Directions for this task -
These records contain pictures, which must be left out; copy exactly the lines from the one with "Frame 1521, 30.40 s" up to and including the one with "Frame 39, 3.8 s".

Dataset excerpts

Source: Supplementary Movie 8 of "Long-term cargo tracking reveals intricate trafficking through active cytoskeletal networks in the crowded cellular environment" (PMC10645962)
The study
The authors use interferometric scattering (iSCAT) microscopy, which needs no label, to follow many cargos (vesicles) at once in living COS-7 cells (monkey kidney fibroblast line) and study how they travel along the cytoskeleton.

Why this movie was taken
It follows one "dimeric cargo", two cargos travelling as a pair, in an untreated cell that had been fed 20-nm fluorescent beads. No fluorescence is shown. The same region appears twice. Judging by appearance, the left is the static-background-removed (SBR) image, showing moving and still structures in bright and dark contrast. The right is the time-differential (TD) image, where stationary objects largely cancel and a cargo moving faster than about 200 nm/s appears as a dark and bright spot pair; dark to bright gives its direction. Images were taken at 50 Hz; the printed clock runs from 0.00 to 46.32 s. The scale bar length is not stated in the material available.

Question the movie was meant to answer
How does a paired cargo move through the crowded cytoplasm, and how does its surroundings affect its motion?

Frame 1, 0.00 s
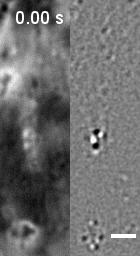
In this COS-7 cell, membrane-bound cargos are moving through a cytoplasm packed with organelles and filaments. From other work, kinesin motors generally carry such vesicles toward microtubule plus ends and dynein toward minus ends. Runs alternate with pauses when motors detach, oppose one another or meet obstacles, and actin and neighbouring membranes can hinder or tether the load. iSCAT detects all of this by scattered light, so a cargo's brightness also depends on its height and does not identify it. The movie asks whether two cargos travel as a linked unit, and what their surroundings do to that travel.

At the start, a compact cargo group midway along the strip already has a two-part form and is moving: the SBR image shows two bright spots in line, about half a scale bar apart, the fainter one nearer the large ring-like body at the lower end. The TD image shows two closely stacked dark-to-bright pairs, both pointing roughly toward that body. That fits two cargos moving together, though one frame cannot show that they are joined, and interference fringes may add to the pattern. They lie on an elongated bright structure, possibly an organelle, along the same axis. The ring-like body, probably a large vesicle or other organelle, gives scattered small spots around its rim, suggesting jostling or slight shifts rather than directed transport. Most other structures cancel, so they are nearly stationary on this timescale.

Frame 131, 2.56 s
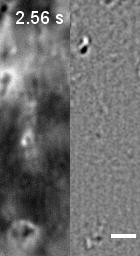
The mid-strip group makes a short advance toward the large ring-like body and then stops within the first second. Its main bright SBR spot moves about a third of a scale bar in 0.9 s, a pace that fits motor pulling. Meanwhile its two-part form changes: the fainter spot ahead disappears by 0.40 s, and an arm appears beside the main spot, making the hook that then stays almost in place through 2.56 s. In TD at 0.48 s one pair points toward the ring-like body while its neighbour lies across that axis, and by 0.88 s both have nearly cancelled. Two linked cargos swinging from in line to side by side would look like this; one of them changing height over a fixed membrane would look similar. Opposing motors, motor detachment or a tether could cause the stop; the frames cannot separate these.

A different object, near the bright hollow body at the other end, starts moving at about 2.16 s and is strong at 2.56 s, its dark-to-bright order pointing away from the ring-like body. No signal travels between the sites, so it is probably another cargo. The ring-like body keeps jostling in place.

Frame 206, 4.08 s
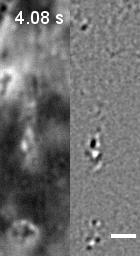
The mid-strip group has left its pause and is creeping toward the large ring-like body. It is still silent in TD at 2.88 s but strongly active by 3.12 s, weakens at 3.60-3.84 s and revives at 4.08 s with dark leading to bright. In SBR its bright spot shifts only slightly that way while the hook-shaped structure lengthens. A motor pulling one part of a linked or tethered load could do this; two cargos shifting against each other, or a tilt, would look similar.

The cargo near the other end moves the opposite way in steps, stalling around 2.88-3.12 s, advancing again by 3.36 s and weakening by 4.08 s. This resembles motor-driven runs broken by pauses, but the track and its polarity are unseen. Beside it, faint thin lines flicker, probably shifting filaments or ER tubules, without visibly touching the cargo. The ring-like body still jostles in place.

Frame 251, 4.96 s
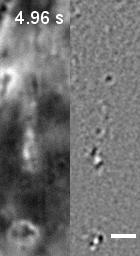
The mid-strip cargo group keeps creeping toward the large ring-like body, slowing and then picking up again. Its TD pair is strong until 4.40 s, fades through 4.56-4.80 s and strengthens again by 4.96 s, always with dark leading to bright in that direction. In SBR its bright spot advances by only about a quarter of the scale bar and draws into line with the neighbouring bright material, so the hook becomes a straighter rod. This sustained direction makes directed pulling, probably by motors, more likely than the back-and-forth shifting suggested earlier. A load dragged against a tether or crowded membranes could advance this haltingly, but two separate cargos still cannot be resolved.

The ring-like body's spots weaken, then return with their contrast reversed, which fits jostling in place. The cargo near the other end is silent by 4.24 s, so it has paused or moved out of view. Thin lines flicker there at 4.40-4.56 s and fade, probably filament or ER movement.

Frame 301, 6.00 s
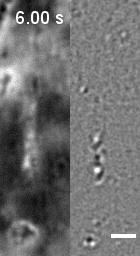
The mid-strip cargo group makes its steadiest advance so far toward the large ring-like body, then hesitates. Its TD pair strengthens through 5.36-5.52 s, nearly vanishes by 5.84 s and is back by 6.00 s, still dark leading to bright. In SBR the bright leading spot moves nearly half a scale bar along the rod, faster than before, while bright material remains behind it. This supports motor-driven transport along a track, probably a microtubule, with a brief stall when motors detach or the load meets resistance.

Behind it, a second site shows its own signal. It begins weakly dark to bright, but from 5.84 s its order reverses, so a bright object there would now be moving away from the ring-like body. It could be a linked partner or stretched membrane springing back, or a separate cargo; a dark object moving forward would look the same. The two parts are therefore not moving as a rigid pair here, though a flexible link remains possible.

The ring-like body's spots fade and return, still jostling in place.

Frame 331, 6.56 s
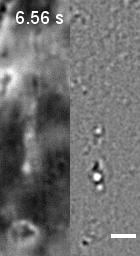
The mid-strip structure is now being drawn out from both ends. The leading cargo presses on toward the large ring-like body: its TD pair is strongest around 6.24-6.40 s and weaker by 6.56 s. The trailing part keeps heading the other way. Its TD signal is diffuse at first, then gathers into one compact bright spot farther back, so the gap between the two TD spots widens from a little over one scale bar to nearly two. In SBR the rod, fairly even at 6.00 s, now shows a distinct bright spot toward each end with dimmer material between.

This favours two cargos, or two ends of one deformable membrane, over a rigid pair. Opposing motors could be pulling them apart; alternatively, the trailing part could be recoiling as a tether slackens or breaks. The dim bridge could be stretched membrane or simply overlapping fringes, so a remaining link is unproven.

The ring-like body's jostling largely subsides by 6.48 s.

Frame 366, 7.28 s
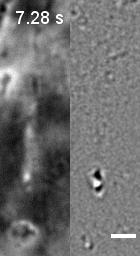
The trailing part has finished its backward movement and settled, while the leading cargo continues toward the large ring-like body. The trailing TD spot fades from 6.72 s and is gone by 7.04 s, although its bright material remains in SBR, so it has slowed or stopped rather than left. The leading SBR spot advances by roughly a third of a scale bar, stretching the rod. A brief recoil into a new resting position fits this better than sustained opposing pulls, but an attached, elongating membrane or overlapping fringes could still explain the dim bridge.

The leading TD signal dips around 6.88 s, then strengthens by 7.20 s into two stacked dark-to-bright pairs. A fainter spot appears ahead of the bright one in SBR, and the spacing in TD hardly changes as they advance. This makes the leading group itself a candidate for the dimer, two cargos sharing one motor-driven run, though an interference sidelobe would also keep pace. The ring-like body's rim resumes jostling.

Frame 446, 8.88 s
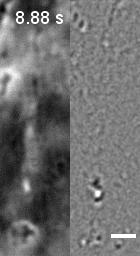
The leading cargo is pulling clear of the rod and moving more slowly as it continues toward the large ring-like body. Its bright SBR spot advances about 0.4 scale bar in 1.6 s, a little over half its previous pace, and the progress is spread fairly evenly across the interval. Its TD signal weakens from 7.84 s and partly recovers by 8.88 s, with dark still leading to bright. Fewer engaged motors, or greater drag from crowded cytoplasm, could slow it this way.

A dimmer gap now separates the cargo from the rod, which stays behind without visibly following or shortening. This weakens the earlier idea of one membrane being stretched: the cargo may instead have slid along or over a stationary organelle, though a thin tether could go unseen.

The fainter spot ahead keeps pace at first but loses contrast and is only a faint shoulder from about 8.0 s. An interference sidelobe, or a second cargo moving out of focus, would both do this, so it does not settle whether there are two. The main spot grows longer by 8.88 s and could hold two closely packed vesicles. The ring-like body's rim keeps jostling.

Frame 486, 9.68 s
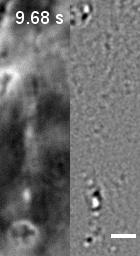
The leading cargo picks up speed again toward the large ring-like body, as expected if its motors re-engaged or it got past a patch of resistance. Its bright SBR spot advances a little over a third of a scale bar in 0.8 s, about twice the previous pace, and its TD pair strengthens by 9.04 s and stays strong. The rod does not follow and the gap widens, so this run looks independent of it.

The cargo also turns as it travels: its elongated SBR spot, slanted at 8.88 s, swings closer to the line of travel, and the TD pair's axis rotates too. Two closely packed vesicles pivoting about their motor attachment could do this, as could one elongated vesicle or a bend in the track.

At the far end, another cargo starts a run away from the ring-like body by 9.04 s, with bright leading dark outward through 9.68 s. Whether it is the one that paused earlier is unclear. The ring-like body still jostles.

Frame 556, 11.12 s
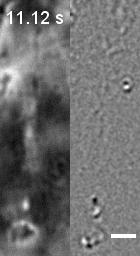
The leading cargo slows as it closes on the large ring-like body. Its bright SBR spot moves about 0.4 scale bar in 1.44 s, but more than half of that is done by 10.16 s, the end of the fast run; after about 10.6 s it advances at less than a third of that pace. The TD pair is strong through 9.92 s, weak at 10.16-10.40 s and stronger again from 10.64 s, with dark still leading to bright. It does not reverse, so extra drag near the ring or loss of some motors fits better than a switch to opposing motors.

At about 10.2-10.6 s the SBR spot has a bright front and a fainter tail, and by 11.12 s it is more compact. Two vesicles in tandem closing up would look like this, but so would one elongated vesicle tilting.

TD spots appear between cargo and ring at 10.40 and 10.88 s, and the ring's outline becomes slightly less round by 11.12 s. The ring may be deforming or tilting; contact with the cargo is unproven.

The far-end cargo's signal fades, so it has paused or left view. Another object becomes active abruptly at 11.04 s, to one side of the rod's far end, with no clear direction yet.

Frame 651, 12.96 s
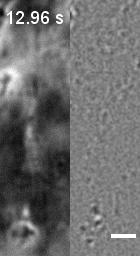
The leading cargo is stalling as it reaches the large ring-like body. Its bright SBR spot advances only about a quarter of a scale bar in 1.84 s, roughly half the previous pace, and by 12.96 s the dark gap to the ring's rim has almost closed. The TD pair is strong until 11.76 s, weakens, partly revives near 12.64 s and is faint by 12.96 s, with dark still leading to bright.

This late slowing fits the ring acting as an obstacle that motors pull the load against, though motor loss or tethering near its membrane would look alike. The near rim is not visibly pushed back, and the cargo could be passing above or below it, so physical contact remains unproven. The extra TD spots where they meet at 12.64 s could be the cargo turning, the rim shifting or overlapping fringes. They do not resolve two vesicles.

The ring still jostles, more weakly by 12.96 s. The object active at 11.12 s is almost silent by 11.44 s, so it made a brief jump or left focus rather than starting a run.

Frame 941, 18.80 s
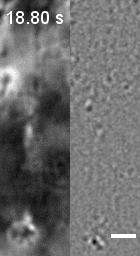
The cargo is now held up at the large ring-like body, creeping along the rim rather than pushing straight on. Over nearly 6 s its bright spot gains only about 0.3 scale bar and drifts slightly sideways, toward the rim's near shoulder. From about 13 s a second bright spot grows in place on that shoulder and is strong by 16.88-18.80 s, a little over a third of a scale bar from the cargo. No steady dark-to-bright TD pair marks a run, so the cargo creeps or pauses, though brief steps between the sampled moments could be missed.

The second spot does not travel out from the cargo: it brightens where the rim already had a weak bright patch. A front vesicle overlapping the rim could do this, but so could rim membrane tilted, pressed or brightened by overlap with the cargo, so it is not firm evidence for two vesicles. Motors probably still pull at a partly blocked load, or membrane tethers hold it.

The ring's TD spots wax, wane and switch contrast, fitting jostling or deformation without net travel. The rod stays behind, its near part dimmer. Beyond it, the object that flickered at 11.04 s bursts into activity again at about 14.5, 15.4, 17.4 and 18.4 s in the same place, so it is probably tethered or trapped rather than running.

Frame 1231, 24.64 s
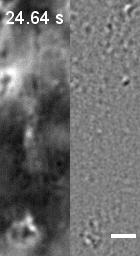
The cargo stays held at the large ring-like body for another 6 s: its SBR spot and the bright spot on the rim's near shoulder keep nearly the same positions and spacing, and the TD spots there change contrast without turning into a run. A persistent form with no net travel fits a cargo caught on an obstacle or tethered to its membrane. Whether the rim spot is its partner or a bright part of the ring remains open.

Transport elsewhere continues, so the stall is local. A cargo between the rod and the bright hollow body travels away from the ring from about 18.9 s, covering about 2.5 scale bars by 23.68 s along a nearly straight path, as expected for motors on a microtubule. At over half a scale bar per second it is as fast as the held cargo's best runs. Its TD contrast becomes mixed at 21.68-22.64 s, perhaps as its height changes. At 21.68 s another object beside the hollow body briefly points the opposite way, hinting at two-way traffic. The object on the opposite side of the strip that flickered before 18.80 s bursts again near 19.5, 21.3, 23.6 and 24.5 s without leaving its place, so it behaves like a trapped or tethered cargo.

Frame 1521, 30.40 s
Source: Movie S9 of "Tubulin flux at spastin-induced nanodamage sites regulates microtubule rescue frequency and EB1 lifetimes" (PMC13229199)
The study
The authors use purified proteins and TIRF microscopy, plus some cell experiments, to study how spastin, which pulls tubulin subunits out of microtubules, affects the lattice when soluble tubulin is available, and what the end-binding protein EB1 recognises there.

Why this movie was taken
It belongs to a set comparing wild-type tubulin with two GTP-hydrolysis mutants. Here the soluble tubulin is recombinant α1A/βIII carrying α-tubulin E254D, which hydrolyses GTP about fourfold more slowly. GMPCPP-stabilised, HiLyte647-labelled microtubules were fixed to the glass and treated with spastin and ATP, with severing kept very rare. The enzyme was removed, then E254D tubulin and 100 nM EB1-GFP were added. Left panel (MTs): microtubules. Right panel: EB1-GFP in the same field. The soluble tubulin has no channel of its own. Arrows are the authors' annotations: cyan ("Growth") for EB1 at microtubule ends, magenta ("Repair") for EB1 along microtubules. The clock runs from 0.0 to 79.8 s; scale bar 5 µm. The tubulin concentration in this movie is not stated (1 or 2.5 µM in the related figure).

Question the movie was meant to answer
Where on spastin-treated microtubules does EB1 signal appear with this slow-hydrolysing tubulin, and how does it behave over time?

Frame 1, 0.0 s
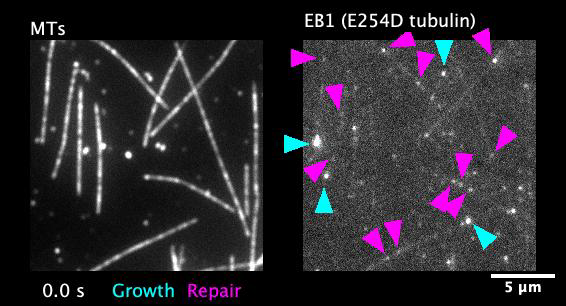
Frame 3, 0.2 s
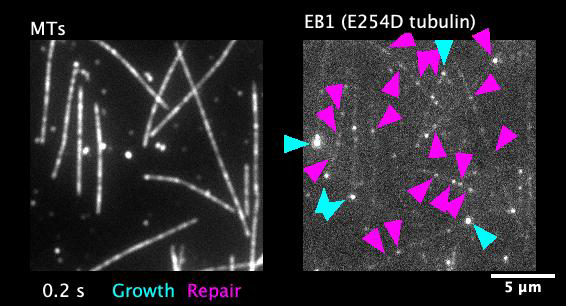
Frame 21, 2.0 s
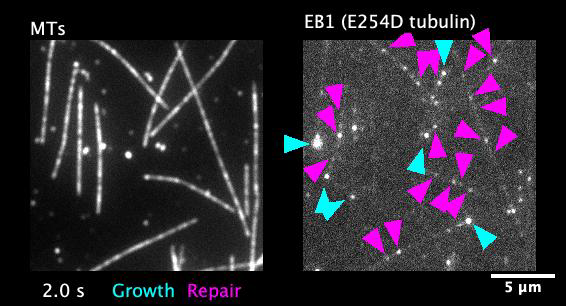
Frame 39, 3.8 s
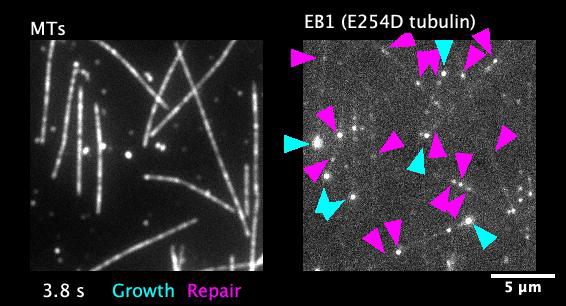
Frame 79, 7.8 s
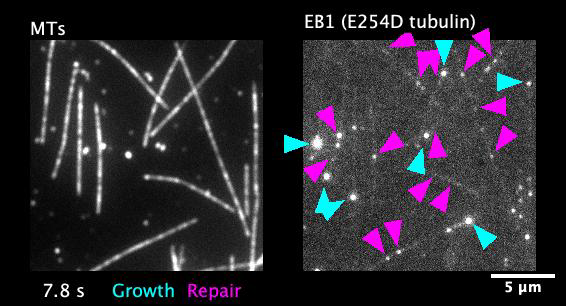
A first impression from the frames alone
An EB1 site inside an apparently continuous shaft travels along the axis, as if a repair front or hidden end were growing. Seen: EB1 stays near one shaft position for about 45 s, with dips and refills, then becomes steadier and lies about 0.25-0.3 µm farther up the shaft by the end. Most other shaft spots recur in place. Known: soluble dimers can extend protofilament ends, and EB1 favours fresh lattice. Inference: this may be directional repair, with exposed protofilament ends inside a long gap growing toward the far side and carrying an EB1 front. An ordinary tip growing over or beside a second microtubule would look the same. An internal moving front would mean that repair can be processive as well as spot filling. The shift is only a few pixels.

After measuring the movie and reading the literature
The moving mid-shaft spot is probably a growing tip
One EB1 spot that seems to travel inside an unbroken microtubule really does move about a quarter of a micrometre, but the microtubule picture is a single still and the EB1 channel shows no microtubule beyond the spot before it moves, so it is most likely an ordinary growing end.

One EB1 spot, on what looks like an unbroken microtubule, was proposed to be a repair front or hidden end advancing inside the shaft. Two tests that would settle this could not be run: no microtubule image was taken alongside the EB1 frames, and the tubulin is unlabelled. What follows rests on a single site.

The movement is real. The spot holds its place for about 45 s while its brightness falls and refills, then advances along the shaft. Net of drift it shifts 0.25 µm, whereas seven of eight fixed spots shift less than 1 px; the eighth lies beside a saturated growth site.

The unbroken shaft is probably not real. The left panel is one frozen image, and the Methods say positions came from a snapshot whose timing is not given. The EB1 channel offers a check, because EB1 faintly coats these microtubules. That faint line was measurable on 12 of 12 other shaft stretches during the first 44 s, but not above this spot, where the still shows label. Synthetic lines of the expected strength, added there and recompressed, remained visible at moderate to high quality. The check uses eight rows beside the arrow graphics, and after 44 s it is inconclusive. It therefore speaks to the starting state, not to the period of movement.

The best reading is an ordinary microtubule end, at about 75%. The authors' label says the same: cyan marks EB1 at ends. The displacement lies within the 0.055-0.272 µm of seven other end-like sites. How the piece beyond the spot was lost, whether by rare severing or detachment, is untested.

Three results sit less easily with this. By 40-48 s, seven of seven other end-like sites had moved 1.0-2.7 px and this one 0.2 px. Its brightness fell and refilled, while the plotted E254A end rises steadily and the E254D kymograph end stays bright. Three marked ends in S10 moved only 0.4-0.6 px, although saturation blunts that measure. A tip meeting a second microtubule or a short gap is not excluded; the label is too speckled to tell.

Neither S8 nor S10 gave a clean second case; two blended, unmarked sites in S10 shifted and were left unresolved. The nearest paper opened, PMC7018511, already shows E254D ends growing steadily with long bright EB comets, and PMC7280784 describes tubulin addition at partial protofilament ends within gaps. What remains is one pause of over 40 s before growth. A 640 nm image taken after the EB1 recording would decide: the prediction is no labelled shaft above the spot.

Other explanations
1) EB1 front filling a long gap inside a continuous shaft (the reader's idea), about 6%. Needs lattice beyond the spot; none seen at 0-44 s, inconclusive later. The pause-then-advance is compatible with it. 
2) Tip growing beside or towards a second microtubule, or across a short gap, about 14%. Label dips to 111 at y=74-75 from about 165, but falls to 72 at y=118 by speckle alone, so it cannot decide. Also needs a second lattice above. 
3) Two fixed patches filling unequally, about 3%. The centre shifts gradually for over 30 s and the trailing edge moves too; saturation limits this. 
4) Drift or focus, <1%: fixed spots drift about 0.7 px. 
5) Graphics or compression hiding a real upper line, within the uncertainty of 1 and 2: injected lines survive at qualities 75-90, and 7 of 7 measurable shafts near arrows keep theirs, some boosted by repair spots. The movie's true encoding history is unknown.

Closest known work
Nearest: PMC7018511 (opened at passages). E254D microtubules grow steadily from GMPCPP seeds with long bright EB3 comets and occasional split comets. Same: slow-hydrolysing ends growing with EB. Different: EB3, no spastin damage, higher tubulin. Left over here: one pause of over 40 s before growth, n = 1. 
PMC7280784 (opened at passages): CLASP promotes continuous tubulin addition at partial protofilament ends so lattice gaps fill; the published form of the directional-repair idea, with labelled tubulin and CLASP. 
PMC13229199 (source, opened): same assay, marks the site as an end. 
PMC7611741 and PMC10883673 were seen only as search results.

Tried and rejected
Label-step test by row fits: undecidable against speckle. First upper-shaft amplitude fits failed for lack of pixels, replaced by row profiles and injection. Automated upper-shaft value of -6.2 discarded as contaminated. One end-like comparator (left end3) discarded because its late fit failed. S10 track at (437,180), 5.35 px, discarded as a jump between neighbours: fixed-window fits there stay at 436.6-436.8, 179.6-180.2. Searches found no EB1 front travelling inside a continuous shaft; that is limited to titles and abstracts.

Response for this exercise -
Frame 1521, 30.40 s
Source: Movie S9 of "Tubulin flux at spastin-induced nanodamage sites regulates microtubule rescue frequency and EB1 lifetimes" (PMC13229199)
The study
The authors use purified proteins and TIRF microscopy, plus some cell experiments, to study how spastin, which pulls tubulin subunits out of microtubules, affects the lattice when soluble tubulin is available, and what the end-binding protein EB1 recognises there.

Why this movie was taken
It belongs to a set comparing wild-type tubulin with two GTP-hydrolysis mutants. Here the soluble tubulin is recombinant α1A/βIII carrying α-tubulin E254D, which hydrolyses GTP about fourfold more slowly. GMPCPP-stabilised, HiLyte647-labelled microtubules were fixed to the glass and treated with spastin and ATP, with severing kept very rare. The enzyme was removed, then E254D tubulin and 100 nM EB1-GFP were added. Left panel (MTs): microtubules. Right panel: EB1-GFP in the same field. The soluble tubulin has no channel of its own. Arrows are the authors' annotations: cyan ("Growth") for EB1 at microtubule ends, magenta ("Repair") for EB1 along microtubules. The clock runs from 0.0 to 79.8 s; scale bar 5 µm. The tubulin concentration in this movie is not stated (1 or 2.5 µM in the related figure).

Question the movie was meant to answer
Where on spastin-treated microtubules does EB1 signal appear with this slow-hydrolysing tubulin, and how does it behave over time?

Frame 1, 0.0 s
Frame 3, 0.2 s
Frame 21, 2.0 s
Frame 39, 3.8 s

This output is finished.